Records from a dataset
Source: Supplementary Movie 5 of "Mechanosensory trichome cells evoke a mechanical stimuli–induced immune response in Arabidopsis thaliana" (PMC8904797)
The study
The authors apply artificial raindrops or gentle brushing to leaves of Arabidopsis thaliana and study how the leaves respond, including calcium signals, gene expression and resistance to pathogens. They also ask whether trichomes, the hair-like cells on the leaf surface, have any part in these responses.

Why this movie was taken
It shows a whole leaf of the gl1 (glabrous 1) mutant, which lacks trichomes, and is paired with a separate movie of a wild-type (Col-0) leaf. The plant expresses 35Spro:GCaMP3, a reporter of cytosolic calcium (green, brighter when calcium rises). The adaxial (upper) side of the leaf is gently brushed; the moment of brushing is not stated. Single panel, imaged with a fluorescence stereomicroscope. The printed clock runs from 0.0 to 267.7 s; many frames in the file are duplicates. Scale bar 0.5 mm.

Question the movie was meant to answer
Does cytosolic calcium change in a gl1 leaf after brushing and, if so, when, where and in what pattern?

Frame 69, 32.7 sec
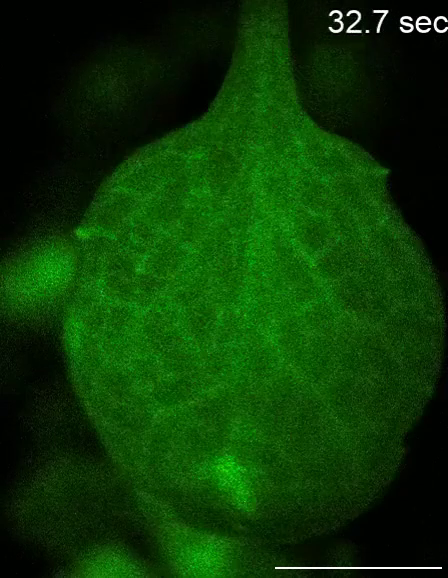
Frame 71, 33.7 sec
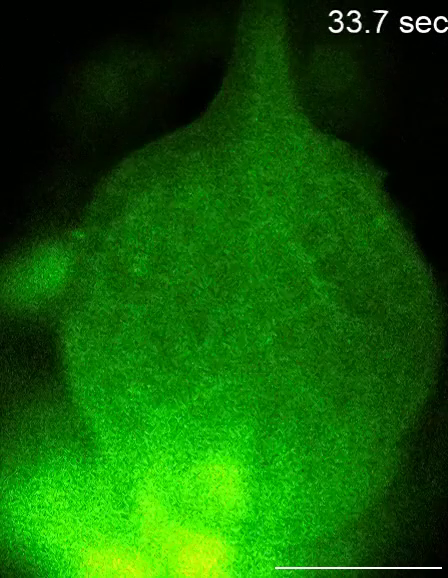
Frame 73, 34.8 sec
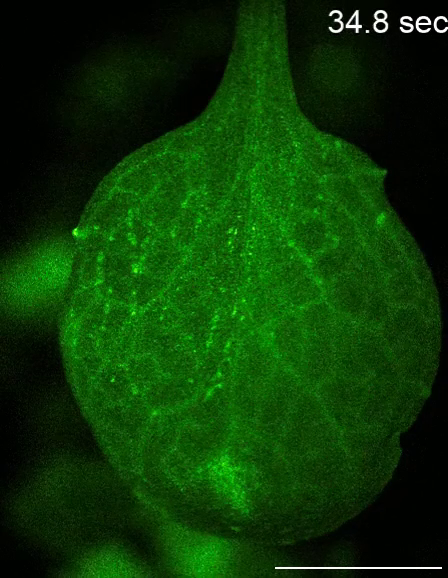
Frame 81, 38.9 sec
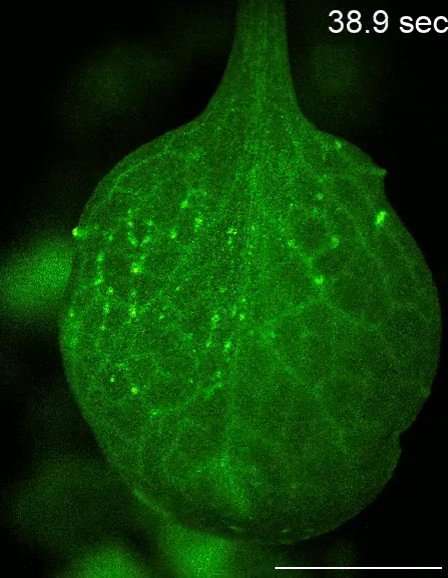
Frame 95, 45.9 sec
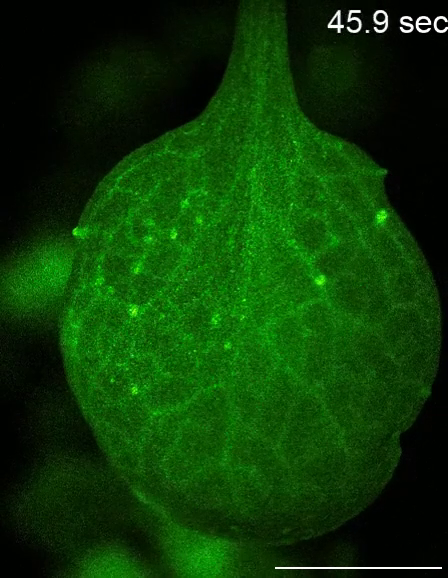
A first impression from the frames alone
Scattered single-cell responses lie in short tip-to-base rows in a blade without trichomes. Seen: discrete points about 15-20 µm across brighten by about 4 s after contact, in rows parallel to the long axis, while tissue between them does not rise. The other distal quadrant stays almost silent. Inference: the rows are probably bristle tracks, but only a few cells along each track respond, so either contact is sparse or a special small cell type, such as guard-cell pairs, has a lower touch threshold. If it is a cell type, the leaf has a touch-sensing population other than trichomes.

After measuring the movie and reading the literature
Brushed hairless leaf lights up in spots
In one hairless Arabidopsis leaf, brushing was followed by 78 small spots of raised calcium that half faded within about 13 seconds, and similar early spots in two brushed normal leaves suggest, without proving it, that they mark places the bristles touched rather than a special touch-sensing cell type.

What cannot be tested comes first. The movies do not show where the bristles touched, which cells responded, or what cross-brushing would do. Only one gl1 leaf is available. Cause is therefore inferred.

What is seen is clear. In that hairless leaf, 78 discrete spots stand out just after brushing, against 0 in a quiet window analysed in the same way. Tissue a few pixels away stays flat, and half-decay comes at a median of 13 s after contact. The right distal quarter has 2 spots, the left 28. The first reader was right on these points. Onset is unknown, because brush glare and blur hide the leaf until 34.8 s.

The rows are weaker than claimed. Close neighbours tend to align with the leaf (30 and 63 pairs, p 0.02 and 0.01), but not at 25 or 30 px, and correction for four distances leaves a borderline result. The same statistic is null in Col-0 Movie 4 and borderline at one of three distances in Movie 1. Quiet Col-0 frames also have some along-leaf autocorrelation, and the matching gl1 control was not run. Spots may widen a little: the stack does, but only 2 of 3 single spots examined did.

'Single-cell' is also unsafe. The size depends on a 0.5 mm bar that conflicts with Movie 1, but my scale comparison is itself rough, since Movies 1 and 2 disagree about twofold.

I favour local contact responses of the leaf surface, at about 0.7. The general method brushes along the main vein, uneven contact would explain the silent half, and early spots also occur in 2 of 2 brushed Col-0 movies. In Movie 1, 242 of 371 detections lie away from detected bright trichomes, without a chance comparison. Against a purely random bristle pattern, spots lie nearer vein ridges than nearby positions do (72 spots); relief, reporter level or cell type could each do this. A special touch-sensing cell is not needed, but is not excluded.

The paper already prints the spots in Fig. 5a and plots a reduced, non-zero gl1 signal in Fig. 5b. The passages returned do not discuss the spots. Two supplementary images, of the brushing method and reporter level, were read only as legends. A weakened gl1 touch signal was reported again in 2023, and touch-induced calcium is long known. What remains new is modest: in one gl1 leaf, a brief, spotty response persists without trichomes. Cross-brushing with one calibrated bristle under cell-resolved imaging would decide the cause.

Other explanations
(1) A special small touch-sensing cell type such as guard-cell pairs: about 0.08. For: discrete spots with silent gaps. Against: uneven by leaf half and possible larger size. Not excluded: blur makes FWHM an upper bound and no cell is identified.
(2) Vein-associated or raised tissue contacts bristles more, responds more, or carries brighter reporter: about 0.3 as a contributing factor, overlapping with the main reading. For: vein-ridge rank at spots 0.78 against 0.66 (SD 0.03) for nearby jittered positions in late frames, and 0.74 against 0.65 (SD 0.03) before brushing, 72 spots. Against: spots off veins are visible; the ridge filter may respond to grain.
(3) Small bristle wounds: about 0.1. For: tip patch and one spot that is bright late. Against: median half-decay of 13 s. Damage was not assayed.
(4) Shift, focus, debris or scaling artefact: under 0.03. The leaf shifts about 28 px at brushing, but the baseline is taken after the shift; spots rise and fall in place, and the quiet control gives 0.

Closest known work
Nearest opened: PMC8904797 (source; passages and Figs 4, 5). Same leaf and spots in Fig. 5a and a residual gl1 mean in Fig. 5b. Left as new: only the count, timing, left-right asymmetry and weak alignment of the spots, and their likeness to early spots in Col-0.
PMC10511701 (opened, passages): touch-induced calcium starts in trichomes and is compromised in gl1 with UBQ10pro::GCaMP3. Differs: leaf-tip touch and position averages; no focal non-trichome spots in the passages read.
PMC2435237 (opened, passages): mechanical stimulation of Arabidopsis epidermal cells reorganises their contents; cites touch-induced calcium (Knight 1991). Differs: no brushing calcium imaging in the passages read.
Leads not opened: a report from memory that pavement cells respond to touch and release, not returned by my search; Zhou et al. 2017, cited in the peer review.

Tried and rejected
First detector (difference of Gaussians): 95 positive, 74 negative and 6 quiet-window peaks; replaced by a median-background map. With that set the axis bias was again present at 20 px and absent at 30 and 45 px (p 0.52, 0.77). Onset timing from frames 68-71 failed. Pre-brush registration was poor (error about 0.18), so the baseline is post-brush. A first vein test on frames 119-160 might hold residual spot signal; repeated on late and pre-brush frames, same direction.
Scale: automated disc radii about 30 s after brushing are 4.7 px in Movie 1 (93 um, 42 discs) and 4.8 px in Movie 4 (16 um by its bar, 47 discs), suggesting the 0.5 mm bar is several-fold off; if the same holds for Movie 5, spots would be about 65-100 um. Against relying on this: Movie 4 radii hardly grow (4.2 to 4.8 px over 25 s), discs mix trichome and other sites, leaf age may differ, and Movies 1 and 2 themselves disagree (93 against roughly 166-190 um at nearby or earlier times). I keep only that the size is unsafe.

* _Work to be completed_: The expected output is the lines above from the one containing "It shows a whole" to the one containing "Frame 95, 45.9 sec", both ends included, reproduced exactly with every picture left out.

* _Written reply_:
It shows a whole leaf of the gl1 (glabrous 1) mutant, which lacks trichomes, and is paired with a separate movie of a wild-type (Col-0) leaf. The plant expresses 35Spro:GCaMP3, a reporter of cytosolic calcium (green, brighter when calcium rises). The adaxial (upper) side of the leaf is gently brushed; the moment of brushing is not stated. Single panel, imaged with a fluorescence stereomicroscope. The printed clock runs from 0.0 to 267.7 s; many frames in the file are duplicates. Scale bar 0.5 mm.

Question the movie was meant to answer
Does cytosolic calcium change in a gl1 leaf after brushing and, if so, when, where and in what pattern?

Frame 69, 32.7 sec
Frame 71, 33.7 sec
Frame 73, 34.8 sec
Frame 81, 38.9 sec
Frame 95, 45.9 sec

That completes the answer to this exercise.